В 1991 году фотограф Ховард Сули получил задание от журнала The Face сфотографировать режиссера Дерека Джармена в его саду — и они крепко подружились. Позже они вдвоем решили создать книгу «Сад Дерека Джармена» («Derek Jarman’s Garden»), описывая новый тип сада — сада-терапии, сада — арт-объекта. Эта книга была опубликована практически сразу после смерти Джармена — он умер в 1994 году от СПИД-ассоциированного заболевания. Джармен был художником и режиссером, автором, мемуаристом, но еще — одним из первых геев с открытым вич-статусом, активно исследовавших проблемы движения ЛГБТК+.

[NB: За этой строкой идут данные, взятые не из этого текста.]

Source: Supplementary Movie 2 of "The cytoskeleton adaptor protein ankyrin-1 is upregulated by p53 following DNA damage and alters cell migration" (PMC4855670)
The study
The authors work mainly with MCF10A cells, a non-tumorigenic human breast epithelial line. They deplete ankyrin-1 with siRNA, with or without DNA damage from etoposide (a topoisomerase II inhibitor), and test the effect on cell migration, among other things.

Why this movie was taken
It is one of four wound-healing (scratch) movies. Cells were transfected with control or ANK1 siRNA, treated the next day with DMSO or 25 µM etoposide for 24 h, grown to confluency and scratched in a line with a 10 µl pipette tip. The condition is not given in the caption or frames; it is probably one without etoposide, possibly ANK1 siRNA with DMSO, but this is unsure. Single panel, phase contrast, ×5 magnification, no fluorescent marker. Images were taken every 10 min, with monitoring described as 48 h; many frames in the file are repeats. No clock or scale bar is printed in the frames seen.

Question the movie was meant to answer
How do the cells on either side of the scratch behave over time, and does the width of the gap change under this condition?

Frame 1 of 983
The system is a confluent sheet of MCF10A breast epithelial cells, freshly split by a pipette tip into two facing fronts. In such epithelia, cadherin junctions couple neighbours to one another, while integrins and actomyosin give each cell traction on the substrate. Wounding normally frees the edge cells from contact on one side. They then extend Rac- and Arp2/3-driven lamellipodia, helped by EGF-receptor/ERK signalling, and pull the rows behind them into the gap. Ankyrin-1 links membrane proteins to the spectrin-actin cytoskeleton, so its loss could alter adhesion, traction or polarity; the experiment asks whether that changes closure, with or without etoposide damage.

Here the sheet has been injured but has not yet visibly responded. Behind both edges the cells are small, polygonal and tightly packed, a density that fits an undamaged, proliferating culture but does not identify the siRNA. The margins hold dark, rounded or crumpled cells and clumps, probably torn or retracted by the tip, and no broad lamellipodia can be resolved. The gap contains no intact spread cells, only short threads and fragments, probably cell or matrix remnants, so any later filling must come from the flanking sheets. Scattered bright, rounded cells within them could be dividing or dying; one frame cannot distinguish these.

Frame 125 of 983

Сад у Проспект-коттеджа появился на блеклом морском берегу у кентского мыса Дандженесс в 1986 году, сразу после того, как Джармен узнал о своем диагнозе. Когда Джармен только начал разбивать свой сад и расчерчивал клумбы на листке бумаги, он пометил красной ручкой на полях: «Садоводство в „одолженное время“».

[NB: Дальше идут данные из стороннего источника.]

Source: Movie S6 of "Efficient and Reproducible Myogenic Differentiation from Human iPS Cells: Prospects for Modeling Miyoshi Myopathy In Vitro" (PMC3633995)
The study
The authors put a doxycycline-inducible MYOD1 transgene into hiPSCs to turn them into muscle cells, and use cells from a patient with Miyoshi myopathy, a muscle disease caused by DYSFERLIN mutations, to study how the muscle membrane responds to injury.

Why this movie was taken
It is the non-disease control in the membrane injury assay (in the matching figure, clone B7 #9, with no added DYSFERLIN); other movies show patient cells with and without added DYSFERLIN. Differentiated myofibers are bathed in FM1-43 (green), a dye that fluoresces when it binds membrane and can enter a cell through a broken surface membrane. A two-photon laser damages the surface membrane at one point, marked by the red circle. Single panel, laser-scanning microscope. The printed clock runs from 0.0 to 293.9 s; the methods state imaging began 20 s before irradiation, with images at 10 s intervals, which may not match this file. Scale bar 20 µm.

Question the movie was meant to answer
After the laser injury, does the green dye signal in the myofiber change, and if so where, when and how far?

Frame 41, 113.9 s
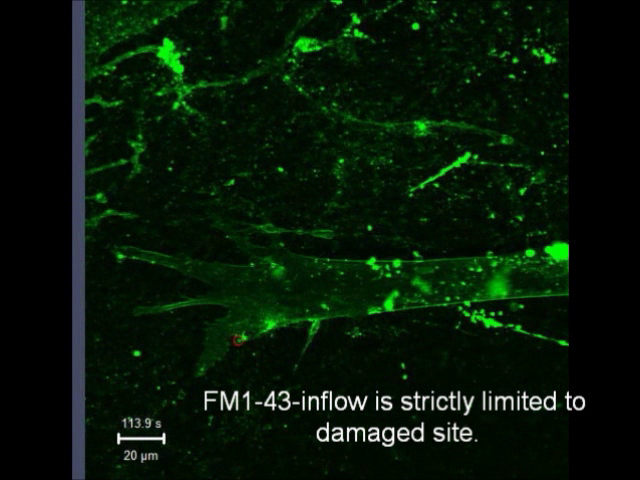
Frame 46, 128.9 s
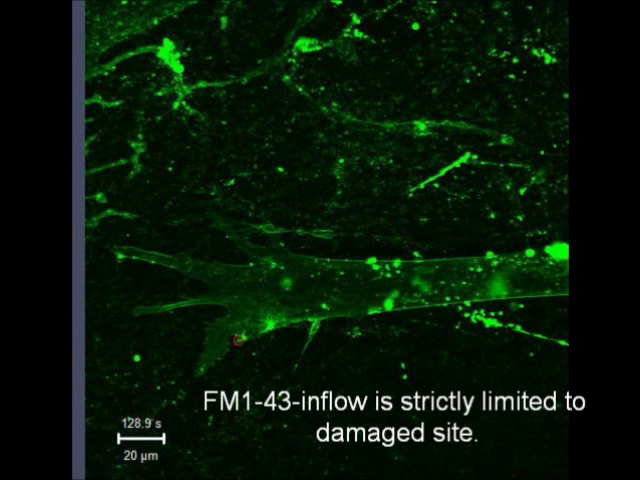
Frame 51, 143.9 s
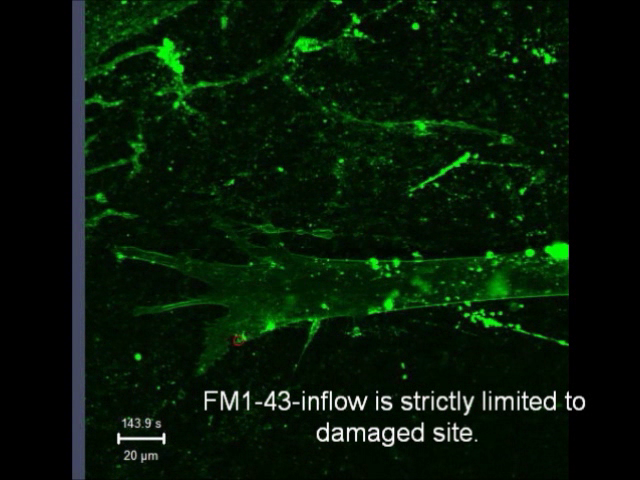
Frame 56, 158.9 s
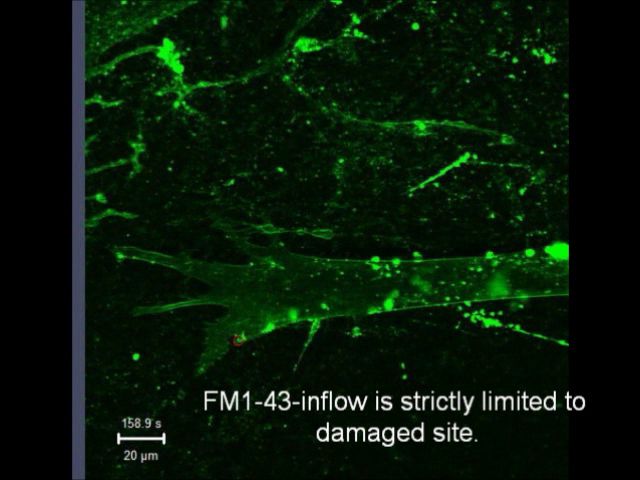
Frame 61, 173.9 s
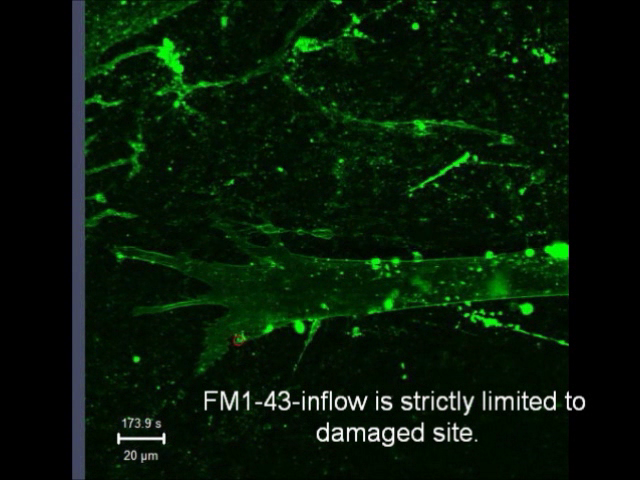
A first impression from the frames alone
Thin processes of cells the laser did not hit remodel into strings of hollow, membrane-outlined beads. Seen: strands that start as faint lines with occasional dots gradually gain swellings. By about 188.9-233.9 s these are rings with dark centres joined by thin necks, and they persist to 293.9 s. Parts of the far strand lie more than 100 µm from the wound. Established: thin tubular cell processes bead when membrane tension, osmotic balance or cytoskeletal support changes. Dark lumens mean FM1-43 outlines the surface and does not flood the inside, so these membranes seem to stay dye-tight while changing shape. Inference: dye, two-photon or scan light, osmotic drift or a signal from the wound could drive it. The background describes only the wounded fiber, so this is a field-wide membrane response that the assay does not score. A slow focus change could exaggerate it, but new necks and rings are harder to get from focus alone.

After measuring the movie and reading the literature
Thin arms near wounded muscle become bead strings
In one control muscle-injury movie, thin cell arms away from the laser spot came to look like strings of small membrane-outlined beads over two to five minutes, but the two other injury movies showed no such change in unhit neighbours, and the cause is untested.

What could not be tested comes first. There is one pre-laser image, no z-stack, no unwounded dish and no reporter, so no cause is shown, and the effect is seen in one of three injury movies.

What is seen holds up in the main. Thin arms lie around the wounded control fiber. The far strand, 98-124 µm from the wound, is a faint line until about 100 s, then swells and by 219-249 s shows rings joined by thin necks. Summed dye at its final bead sites rises about 2.5-fold and at its necks about 1.2-fold; 5 of 7 sites gain at least 2.4-fold. The strand beside the fiber also sharpens into rings and a teardrop, but it was already swollen at 0 s, before the laser, and widens little. Left-edge arms brighten and some fill, so hollow, dye-tight beads are not the rule. Over three strands 10 of 14 sites gain more than twofold, chosen on the last frames.

Some measurements go the other way. In the upper-left strand necks brighten as much as beads, and the variation of dye along the strand does not rise in two of three strands. The substrate carpet dims here but not in the other two movies, so bleaching alone is a poor account and a small focus shift is likely enough to count. Against focus as the whole story, 52 puncta keep their width, lateral drift is at most 0.6 px, and outlines are redrawn at different times along one strand.

For cause, a signal spreading from the wound should act later farther away. It does not. A slow stress from scanning, dye or bath fits better, but two movies made with the same assay show no beading neighbours, and in this movie the fiber's right arm and body do not brighten. Cells already failing also remain possible, and the near strand may belong to the wounded fiber. In S4 the wounded fiber's own arm beads within 9-39 s and retracts, so such beading is visible when it occurs.

The passages read do not mention neighbours. Fig. 6e stops at 20 s and 6f scores the damaged fiber.

Beading of thin cell tubes is well known. The nearest paper opened, PMC11900186, makes micron bulges on retraction fibers with dilute medium. What remains new is only the setting. It serves as a caution that cells around the wound may not be still, to be settled by scanning an unwounded dish in FM1-43 with z-stacks.

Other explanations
1) Slow focus creep as the main cause: about 20%, likelier as a contributor. For: raised structures brighten while the substrate carpet dims (26.1 to 20.5); the carpet did NOT dim in S4 (25.5 to 31.7) or S5 (25.4 to 28.8), which counts against my bleaching explanation of that dimming; upper-left necks brighten as much as peaks; far-strand CV flat. Against: puncta widths are unchanged; far and near necks stay near constant while peaks gain 2.5-2.9x; rings appear at different times along one strand and the near teardrop is redrawn.
2) Signal from the wound to neighbours (ATP, calcium): about 20%. For: it follows the wound, and known calcium waves reach this far (PMC13738708 abstract, about 197 µm). Against: no later onset with distance; swelling already present at 0 s on the near strand; 0 of 2 other wounded dishes.
3) Cells already failing or retracting: about 15%. For: some left-edge knobs fill with dye; swelling at 0 s. Against: many sites change within about 3 min; published apoptotic bead strings come after ~90 min.
4) Lateral drift or a global display change: rejected (drift at most 0.6 px; debris falls as strands rise).

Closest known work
Nearest opened, PMC11900186 (passages): hypotonic medium makes micron bulges on retraction fibers of L929 cells within tens of seconds, over 80% at three-way junctions, gone after 3-5 min. Same: thin smooth processes gain micron swellings. Differs: known osmotic trigger, other cells, faster and reversible. Left as new here: only the setting (a human muscle FM1-43 wound assay), in one movie, with no cause shown.
PMC4490561 (opened, passages): apoptotic monocytes put out new beads-on-a-string protrusions after ~90 min blebbing.
PMC5769656 (opened, passages): wounding MDCK cells raises cAMP and calcium in neighbours and speeds resealing; no shape change in the passages read.
PMC13738708 (opened, abstract text only): laser-injury calcium wave to about 197 µm in endothelium.
Search abstracts only: PMC9950420 (membrane tension and local swelling of retraction fibers), PMC11853634 (phototoxic pearl-necklace mitochondria), PMC1779769 (FM1-43 permeates mechanosensitive channels). From memory, not tested here: pearling after actin disruption and osmotic axon beading are classic.

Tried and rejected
Wave from the wound: onset does not get later with distance. Global gain change: debris falls as strands rise. Bleaching as the sole reason for the dimming carpet: not supported, since S4 and S5 carpets do not dim. CV of dye along the strand as a beading index: did not support beading in 2 of 3 strands; fixed bright clumps probably dominate it (inference). Transverse width before rings form: unreliable on a faint line over carpet; in rim profiles bead 4 and bead 5 already show two maxima at 9 s, so 'one peak becomes two' holds clearly only for beads 1 to 3. Drifting dye-bright blobs contaminate near-strand totals at 24-54 s and the fiber-body region. 'All lumens stay dark' was not upheld at the left edge.

Джармен с детства любил цветы: в четыре года ему подарили книгу «Красивые цветы и как их выращивать» («Beautiful Flowers and How to Grow Them»), и он проводил с ней все свободное время. В школе-интернате он получил приз за лучшую грядку. Но сад вокруг Проспект-коттеджа стал первым по-настоящему его собственным садом. Купив его, он заказал тридцать роз из питомника в Кенсингтоне. «Ему нравилось представлять себя в лесу из непролазных шипов, который в конце концов разрушает добросердечный и очень красивый принц», — вспоминал партнер Джармена Кит Коллинз[58]. Розы, впрочем, погибли, и Джармен переключился на местную флору. В саду стали появляться «случайные» скульптуры из обтесанных морем коряг, его заселяли выносливые местные цветы, солнце сделало деревянную обшивку дома почти черной, а напротив него возвысилась электростанция. Коттедж Джармена располагался на суровом галечном берегу, обдуваемый всеми ветрами, а летом практически выжигался солнцем дотла. Уникальный ландшафт Дандженесса — неотъемлемая часть сада. Художник писал: «Самое прекрасное, что я посадил, — это идеальный круг наперстянок, семена которых я собрал у электростанции. Но больше всего мне нравится, что визуально сад никогда не заканчивается».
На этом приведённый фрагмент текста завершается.